Seorang Petani di Musi Rawas Tewas Gantung Diri di Rumahnya, Pertama Kali Ditemukan oleh Istrinya
tarso romli July 26, 2026 06:27 PM

 

 

Baca juga: Warga Desa Kemuning Jaya OKU Timur Gantung Diri di Sawah, Diduga Pengaruh Menuntut Ilmu Spiritual

SRIPOKU.COM, MUSI RAWAS — Seorang petani berinisial Udin (46) ditemukan tewas gantung diri di dalam rumahnya di Desa Sungai Pinang, Kecamatan Muara Lakitan, Kabupaten Musi Rawas, Provinsi Sumatera Selatan, pada Sabtu (25/7/2026) sekitar pukul 12.30 WIB.

Jenazah korban pertama kali ditemukan oleh istrinya sendiri yang baru saja pulang dari kebun.

Kapolres Musi Rawas AKBP Agung Adhitya Prananta melalui Kapolsek Muara Lakitan AKP Hendrawan saat dikonfirmasi pada Minggu (26/7/2026) membenarkan adanya peristiwa tragis tersebut.

Berdasarkan keterangan saksi, kejadian bermula pada Sabtu pagi sekitar pukul 08.00 WIB ketika istri korban, Rosdiana, bersama dua orang saksi lainnya pergi ke kebun.

Saat itu, korban diketahui masih tertidur di rumah.

Sekira pukul 12.30 WIB, sang istri pulang ke rumah dan hendak menuju ke dapur, namun ia langsung terkejut mendapati suaminya sudah dalam kondisi tergantung.

"Saat pertama kali ditemukan, kondisi korban dalam posisi tergantung dengan leher terikat tali nilon warna kuning dengan kaki terlipat ke belakang menyentuh lantai," ujar AKP Hendrawan.

Melihat suaminya dalam kondisi tersebut, istri korban yang panik seketika meminta pertolongan kepada Kepala Dusun setempat.

Sekira pukul 13.20 WIB, jajaran kepolisian yang dipimpin oleh Kanit Reskrim Ipda Erwin Friansyah bersama personel Polsek Muara Lakitan dan tim medis Puskesmas langsung mendatangi lokasi untuk melakukan olah tempat kejadian perkara (TKP).

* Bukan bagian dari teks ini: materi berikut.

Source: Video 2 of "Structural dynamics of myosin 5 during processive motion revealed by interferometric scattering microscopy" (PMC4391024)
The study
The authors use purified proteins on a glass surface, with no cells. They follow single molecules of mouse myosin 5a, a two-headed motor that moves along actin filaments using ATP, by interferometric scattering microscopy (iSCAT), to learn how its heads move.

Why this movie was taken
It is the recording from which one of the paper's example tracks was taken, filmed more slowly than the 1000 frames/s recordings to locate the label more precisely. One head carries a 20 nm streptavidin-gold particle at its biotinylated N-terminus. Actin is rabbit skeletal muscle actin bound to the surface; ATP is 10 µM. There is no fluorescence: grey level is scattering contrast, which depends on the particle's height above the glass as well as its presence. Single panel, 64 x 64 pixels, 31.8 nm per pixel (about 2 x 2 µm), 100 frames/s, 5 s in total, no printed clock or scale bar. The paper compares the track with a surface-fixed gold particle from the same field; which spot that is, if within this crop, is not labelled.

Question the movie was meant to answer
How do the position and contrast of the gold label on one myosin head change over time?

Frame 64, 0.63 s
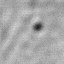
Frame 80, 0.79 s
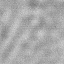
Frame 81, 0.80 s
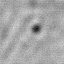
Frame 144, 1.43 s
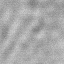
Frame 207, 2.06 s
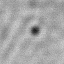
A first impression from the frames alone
Long searches by the labelled head are followed by a quick partner step. Seen (frame-by-frame measurements in the notes): after the four longest detached phases (about 90, 70-80, 50 and 40 ms, landing at 3.41, 3.99, 4.13 and 4.69 s) the putative partner shift follows within about 0.09, 0.03, 0.05 and 0.05 s. After the six detached phases of about 30 ms or less it follows after about 0.08, 0.31, 0.42, 0.46, 0.03 and 0.15 s. Established: while one head is detached the bound partner is free of forward strain, and strain is thought to slow ADP release from a leading head. Inference: the partner may start losing ADP and binding ATP while the labelled head searches, so it is ready to leave soon after landing. A long search would then be partly repaid by a short wait, but would also bring the motor closer to falling off. The difference in waits (about 0.2 s) exceeds the difference in search times, so a head start alone is probably not enough. All long searches also fall in the later part of the run, which is a strong confound.

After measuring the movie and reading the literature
Long head searches, quick partner steps: unproven
In one 5-second run of one walking myosin molecule, 4 of 4 long searches by the labelled head were followed within 0.1 s by a small shift thought to mark the partner's step, but so were 3 of 7 short ones, and with only 11 steps in a run that also speeds up, a real link cannot be told from chance.

The tests that would decide this, many runs at steady pace and a labelled partner, cannot be run on one movie. What follows concerns 11 steps of one molecule.

Myosin 5a swings its rear head forward while the partner holds on. The proposal was that a long search by the labelled head is repaid by a quick partner step, because the partner's chemistry advances while it stands alone.

The raw measurements hold. The label dims for 1 to 9 frames at each of 11 steps. The small backward shift, which the paper ties to the partner's step (Fig 5), appears in 10 of 10 complete dwells at the reader's times and has the published size. Drift, repeated frames and brightness do not explain it. That the shift is the partner's step is taken from the paper, not seen here.

The link is weak. Waits of 90 ms or less follow 4 of 4 searches of at least 40 ms and 2 of 7 shorter ones. At that cut the means are 57 and 238 ms (p=0.048; 0.03 with the unfinished last step). But counting the two 30 ms searches as long gives 160 and 175 ms; allowing for the choice of cut gives p=0.13, and adjusting for the labelled head's own wait in the same dwell gives p=0.24. The rank correlation is -0.27, p=0.45.

The run also speeds up. Half-cycle waits fall from about 330 to 72 ms (p=0.009), the two waits of a dwell correlate at 0.89, and the B wait, which a partner head start should not touch, falls from 390 to 82 ms. Three of 4 long searches lie in the fast part. Simulated speed-up without memory of the search gives so large a difference in 11-41% of runs, depending on where the speed-up is placed; a head start raises this to 16-50%.

Two results go against chance plus pace: four waits this short are rare in those simulations (0.4-2.7%; 4-14% with a head start), and the 90 ms search sits in a slow dwell. So a head start is not excluded. At constant pace it should average only about 30 ms.

Published models already let the bound head's clock run during the search (PMC7054003) and treat early release as a route to falling off (PMC7211485). The source paper gives search and wait distributions separately and does not pair them. Video 1 has 3 steps and no long search. The cause of the speed-up is untested.

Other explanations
1. Kinetic head start: the bound partner loses ADP while the labelled head searches. Main cause of this pattern: about 20%. For: established kinetics; consistently raises the simulated chance of the data. Against: with the paper's 10.6 /s rates it predicts about 30 ms difference at constant pace, not 181 ms (P=0.03); no graded relation, as 30 ms searches precede waits of 310 and 420 ms while 10 ms searches precede 80, 450, 20 and 150 ms.

2. Extra coupling beyond a head start. About 6%. For: observed difference exceeds a head start; the slow-stretch event. Against: not significant once the cut choice (p=0.13) or B wait (p=0.24) is allowed for.

3. The small shift is not the partner's step. About 2% as the cause; untested here, as the partner is unlabelled. Against: tail tracking in Fig 5, at 1 uM ATP and 20 frames/s.

4. Imaging or detection artefact. About 2%. Drift, brightness and repeats excluded; 10 ms frames leave the 20-30 ms waits uncertain.

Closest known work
Nearest, PMC7054003 (opened in part): a myosin V model in which the bound leg detaches at a constant 12 /s during the free head's search, ending the run if it wins. Same: the partner's clock runs during the search, and long searches risk falling off. Left as new, if it were real: a measured step-by-step link between search time and the next wait. This movie does not establish it.

PMC7211485 (opened in part): ADP release and ATP binding in the trailing head before phosphate release in the other may unbind the motor. Same race; theory, no search-wait pairing.

PMC3572133 (opened in part): dwell-time distributions and gating; no search duration.

PMC5647391 (opened in part): network model with detachment from states in which a head holds ATP; averages only.

PMC3075224 (abstract opening only): recovery stroke during the myosin Va step.

Seven searches found no measured search-wait correlation; they cover open papers only.

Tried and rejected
Other cut-offs (>=2, 3, 5, 8 frames): none reaches p<0.05. Rank, partial and stratified tests: null. Correction for choosing the cut, adjustment for B wait, leave-one-out, inclusion of the censored step, +/-1 frame jitter, and three placements of the speed-up: only inclusion of the censored step strengthened the link, and dropping step 1 or step 8 gave p=0.04 and 0.016. Neighbouring waits as controls gave correlations as large as the claimed one (previous B +0.37, previous A +0.33, next-dwell A -0.48). Drift, spliced frames and brightness rejected. Video 1: too few steps. My earlier wording that the pace change mostly explains the pattern was too strong: it depends on where the speed-up is placed.

"Di dekat korban ditemukan, di bagian belakang sebelah kiri ada kursi plastik warna hijau yang diduga digunakan oleh korban," jelasnya.

Setelah dilakukan evakuasi, jenazah korban dibawa ke Puskesmas Muara Lakitan untuk menjalani pemeriksaan medis luar.

Dari hasil pemeriksaan, petugas mendapati luka lecet melingkar di bagian leher dengan diameter 0,5 sentimeter akibat lilitan tali.

Pihak kepolisian menyebutkan bahwa jenazah korban kemudian diserahkan kepada pihak keluarga pada sore harinya sekira pukul 17.00 WIB.

Keluarga korban menolak untuk dilakukan autopsi dan telah menerima kejadian tersebut dengan ikhlas yang dituangkan dalam surat pernyataan resmi sebelum jenazah dimakamkan.

Baca juga: Sopir Gantung Diri di Bak Truk Merupakan Warga Betung Banyuasin, Keluarga Tolak Lakukan Autopsi

Terkait motif di balik aksi nekat tersebut, polisi menduga korban nekat mengakhiri hidupnya akibat dipicu perselisihan rumah tangga.

Sehari sebelum kejadian, korban dilaporkan sempat terlibat pertengkaran dengan istrinya terkait masalah penjualan sebidang tanah.

"Informasi sementara, sehari sebelumnya korban sempat ribut persoalan tanah dengan istrinya. Diduga istrinya ini mau menjual tanah mereka, namun tidak diizinkan oleh korban," tutup Kapolsek.